The fine wine market started 2011 with a strong monthly performance with positive returns in January while other stock markets have remained relatively weak, according to a new report.
The Liv-ex 100 rose by 2.9% and the Claret Chip by 3.4% and year on year, the indices are up 40.8% and 52.4% respectively.
Evidence is emerging that the market is in a new phase in terms of favoured brands. Lafite, in particular, has underperformed the other first growths for two months in a row, and at precisely the time when Chinese demand might have been expected to be high in advance of the New Year celebrations.

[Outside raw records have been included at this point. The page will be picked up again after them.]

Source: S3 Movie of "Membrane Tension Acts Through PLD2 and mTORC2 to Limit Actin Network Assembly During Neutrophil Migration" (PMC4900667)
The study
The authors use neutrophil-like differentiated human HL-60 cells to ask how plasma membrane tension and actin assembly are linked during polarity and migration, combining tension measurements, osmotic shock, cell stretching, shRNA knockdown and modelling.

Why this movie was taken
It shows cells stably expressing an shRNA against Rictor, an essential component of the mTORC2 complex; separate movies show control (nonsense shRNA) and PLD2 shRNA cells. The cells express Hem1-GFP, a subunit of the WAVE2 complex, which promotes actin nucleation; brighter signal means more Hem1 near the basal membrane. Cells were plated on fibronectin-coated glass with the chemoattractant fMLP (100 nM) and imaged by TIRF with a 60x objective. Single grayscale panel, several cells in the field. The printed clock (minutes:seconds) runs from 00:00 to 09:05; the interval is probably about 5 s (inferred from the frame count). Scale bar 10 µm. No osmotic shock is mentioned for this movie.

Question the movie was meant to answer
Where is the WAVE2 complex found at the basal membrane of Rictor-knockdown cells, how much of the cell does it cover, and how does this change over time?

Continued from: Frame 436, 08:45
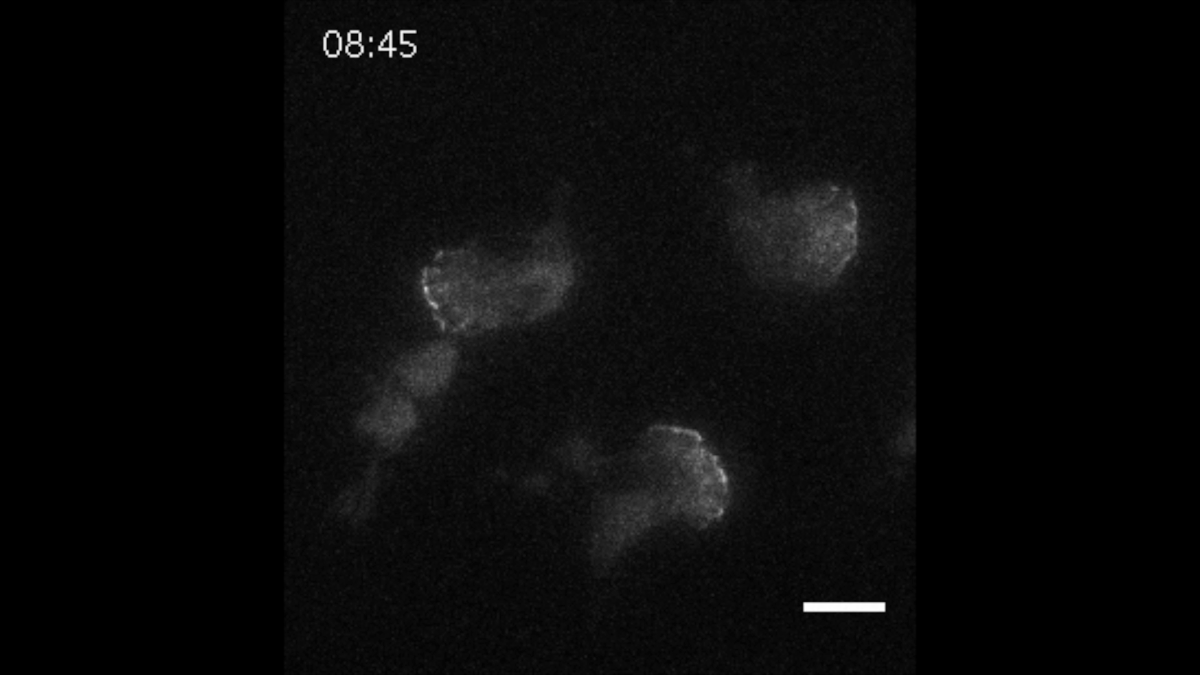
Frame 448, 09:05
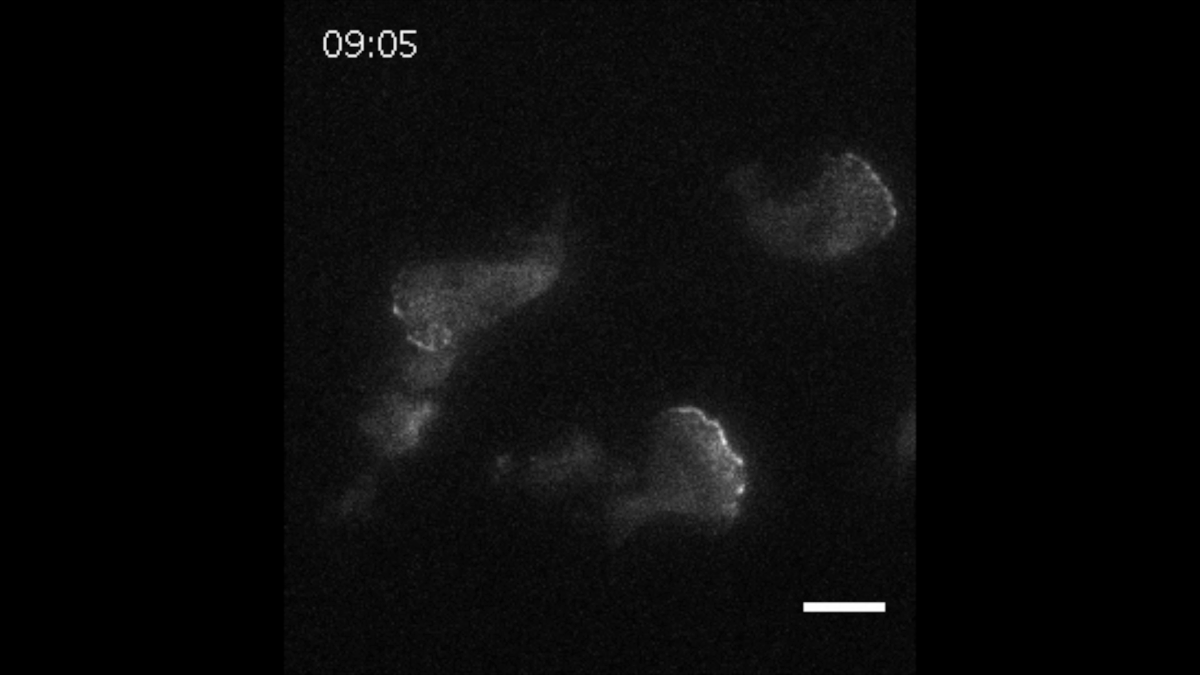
The upper cell reshapes its front again. Its scattered Hem1 puncta join by 08:55 into a rim about 12 µm long, which breaks at 09:00. By 09:05 WAVE2 remains mainly as a curled strip about 5 µm long at the corner touching its neighbour, plus a spot near the tip. The edge still advances about 3 µm. Losing WAVE2 from the free side here argues against contact consistently trimming it.

The lower cell's kinked rim deepens into a notch by 08:55, then smooths into an almost continuous arc of about 17 µm. It turns as it goes: one side of the front advances about 3 µm and the other less than 1 µm, while its rear draws in about 4 µm, so contraction is now catching up. The cell beyond advances nearly 5 µm and turns as Hem1 leaves one corner, its tail staying attached.

The third cell brightens diffusely along one side, without a clear rim. To the end, these Rictor-depleted cells remodel fronts often but confine Hem1 to part of the edge. Fronts in the companion control movie span a similar share of the edge, so no clear broadening shows here.

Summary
These neutrophil-like cells migrate by recruiting WAVE2 to one edge, where it presumably drives Arp2/3-dependent actin growth, while contraction probably draws in the rear. With Rictor depleted, they still polarise but replace their fronts often. The upper cell's first Hem1 arc drives protrusion from 00:00 and is gone by 01:20. It rebuilds a front by 03:25, which fails by 04:50, then reverses twice, forming new rims on former rear regions at 05:40–06:20 and 07:35–08:05. The third cell selects one of two lobes by 01:55, loses that rim by 02:30, and afterwards forms only weak, shifting sites. The lower cell goes minutes without a clear front, builds a broad one from 03:40 that lasts at least until it leaves the field near 05:30, withdraws it and forms another from 08:15. A cell beyond the upper one keeps a single front from 07:50. Protrusion generally accompanies Hem1 rims, though a 7 µm process grew without one (01:55–02:25), and fronts stall or reverse soon after their rims vanish.

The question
WAVE2 lies mainly at the basal membrane's leading edge, as puncta or a thin rim of about 5–20 µm, sometimes with speckles behind it. Brief streaks also appear beneath a rear or withdrawing end (00:30–00:40, 01:35). When a front is present, enriched membrane typically covers about a fifth of the footprint's edge, and at most between a third and two fifths. It never encircles a cell and often disappears for tens of seconds or longer. Over time rims form from puncta, shorten, break up and relocate (07:50–08:05 shows assembly).

The control movie gives nearly the same coverage by the same measure: again about a fifth of the edge, with a maximum just over two fifths. Control fronts also assemble from puncta, fail and reappear elsewhere. Edge enrichment is detected somewhat more often in the Rictor-depleted cells (roughly half against two fifths of outlines), but this is one movie of each with few cells, and the measure compares each cell with its own average, so it would miss a rise in WAVE2 over the whole basal membrane. The pair shows no clear broadening and cannot exclude a modest effect.

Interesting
First, the upper cell twice replaces a failed front with one on its old rear (05:10–06:20, 07:05–08:05). A control cell also gathers Hem1 near its former tail after losing its front, so reversal does not need Rictor loss. Losing a front may release inhibition through lower tension or free shared components, and optogenetic work in HL-60 cells found local negative feedback on Rac at the front itself (PMC10553818), which could end a front from within. The reversals are clear, their cause is not. Imaging a tension reporter, Hem1 and myosin together would test this.

Second, scattered Hem1 puncta often precede continuous rims (03:05–03:25, 07:50–08:05, 08:25–08:45), suggesting local nucleation, then positive feedback. Rims also break up, sometimes before failure but not always (08:25–08:45). I am fairly sure of the sequence, less of the mechanism. Faster imaging with Rac activity and actin reporters, plus acute Arp2/3 or Rac inhibition, would help.

Third, protrusion speed does not simply follow rim length. An arc shrinking from about 13 to 7 µm still advanced at about 13 µm/min (00:30–00:50), whereas a 17 µm arc advanced at 2–10 µm/min depending on the place along it (08:45–09:05). Local actin assembly or rear drag may set speed. Tails often lag, and in other HL-60 work cells lacking Rictor failed to activate Rho at the far side when Rac-driven protrusion began (PMC13279283), so weak rear contraction is a plausible contributor here, not shown. Edge tracking in many cells with a Rho or myosin reporter would test it.

Lafite prices have risen, but only around 2.5% over the two months on average across a range of vintages. It is a welcome trend according to Andrew della Casa, director of The Wine Investment Fund as the concentration of Asian demand on this particular brand has distorted index returns over the last 18 months and led to a number of misleading stories about conditions in the wider market.
The spotlight in January was taken by Haut Brion and Mouton Rothschild, both increased by an astonishing average of around 9%. Some specific vintages rose by much more, notably 1995 and 1996. Mouton 1996 recorded a remarkable 32% increase in just one month. ‘Mouton is now emerging as the most likely candidate to be the next Lafite, no doubt at least in part due to shrewd marketing associated with the presentation of its bottles.